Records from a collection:
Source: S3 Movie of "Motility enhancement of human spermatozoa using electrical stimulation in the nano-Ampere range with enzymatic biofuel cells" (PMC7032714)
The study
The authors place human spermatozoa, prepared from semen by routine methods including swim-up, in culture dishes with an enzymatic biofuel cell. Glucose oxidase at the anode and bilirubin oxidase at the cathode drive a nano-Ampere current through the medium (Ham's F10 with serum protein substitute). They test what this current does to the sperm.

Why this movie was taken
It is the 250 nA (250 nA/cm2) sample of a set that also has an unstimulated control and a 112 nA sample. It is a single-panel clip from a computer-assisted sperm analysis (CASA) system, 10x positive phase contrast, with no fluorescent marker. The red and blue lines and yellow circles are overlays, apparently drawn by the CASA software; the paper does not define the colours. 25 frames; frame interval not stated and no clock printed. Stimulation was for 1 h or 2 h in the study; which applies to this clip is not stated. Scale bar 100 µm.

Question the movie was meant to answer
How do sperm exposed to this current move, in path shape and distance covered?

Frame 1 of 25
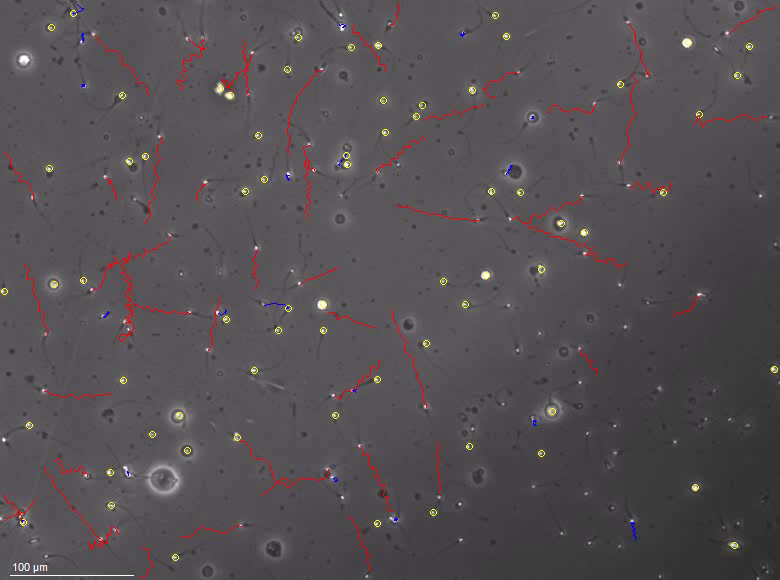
The system is a population of human spermatozoa, each with a compact head, a mitochondria-packed midpiece and a flagellum. Dynein motors burn ATP from glycolysis and respiration to bend the flagellum, and each beat swings the head sideways as it drives the cell forward. Beat shape is tuned by intracellular pH, cAMP/PKA and calcium, which in mammalian sperm enters largely through CatSper (PMC9205950). A current in the medium could act on this control through membrane potential or ion channels, but glucose oxidase chemistry could also alter glucose, oxygen, pH or peroxide. This clip tests the motile outcome, not the mechanism.

The sample is already mixed in activity. Many phase-bright heads with faint tails sit at one end of long tracks, the longest single ones about 85 µm; since these are complete in the first frame, they probably summarise the whole clip rather than past swimming. Some are nearly straight, others finely zigzagged, as expected from side-to-side head movement, and a few swing widely or are convoluted. Short tracks suggest sperm that barely advance, and circled objects are probably scored as static, though some bright round ones look like other cells or debris. Many heads in the dim corner carry no track or circle at all. Headings point in many directions, so no common drift or alignment to the current is evident. One still frame without the control cannot show stimulation.

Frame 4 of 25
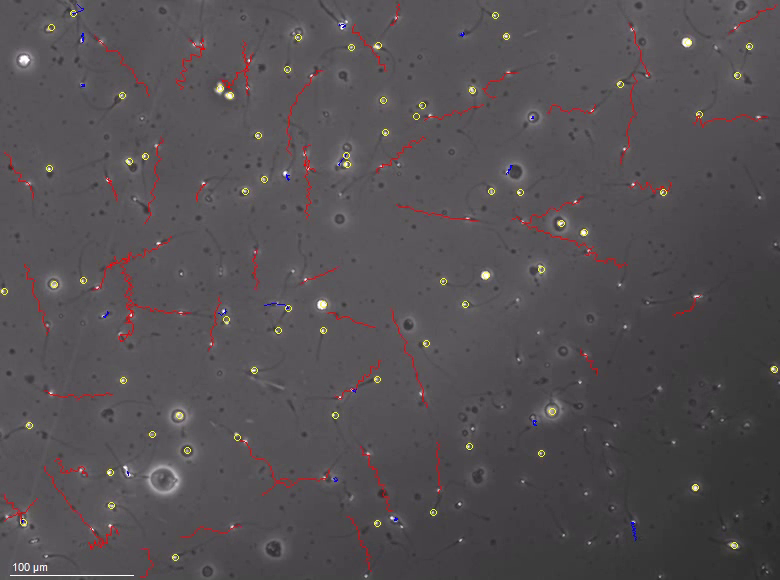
Progressive sperm are swimming: in three frames the faster cells advance roughly 7–12 µm head-first, with the flagellum trailing. They follow their tracks inward from the ends where they began, confirming that the lines show the path still to come. A track of about 85 µm over 25 frames fits this pace. Without a frame interval it cannot be turned into speed. Several sperm in the dim corner swim too, although no track marks them, so the overlay misses some motile cells.

Heads also swing sideways while advancing, as expected when dynein-driven flagellar bends push the head against the fluid. A fine zigzag costs little, since such cells gain 9–10 µm like their smoother neighbours; cells whose heads swing widely gain only about 4 µm, perhaps because more of their beat goes into lateral movement, though this alone is not evidence of hyperactivation. One sperm is making a tight turn: its head goes about 11 µm one way and is already swinging back, probably because its flagellum bends more to one side.

Circled sperm hold position, so they are immotile or stuck, and viability cannot be judged. Neighbours swim in different, even opposite, directions, so bulk flow is not carrying them and no shared heading to the current appears. Whether stimulation raised motility still requires the control.

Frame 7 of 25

**Your assignment**
Take the line holding "Circled sperm hold" and all lines after it through the end of the data, and set them down exactly.

**Solution**
Circled sperm hold position, so they are immotile or stuck, and viability cannot be judged. Neighbours swim in different, even opposite, directions, so bulk flow is not carrying them and no shared heading to the current appears. Whether stimulation raised motility still requires the control.

Frame 7 of 25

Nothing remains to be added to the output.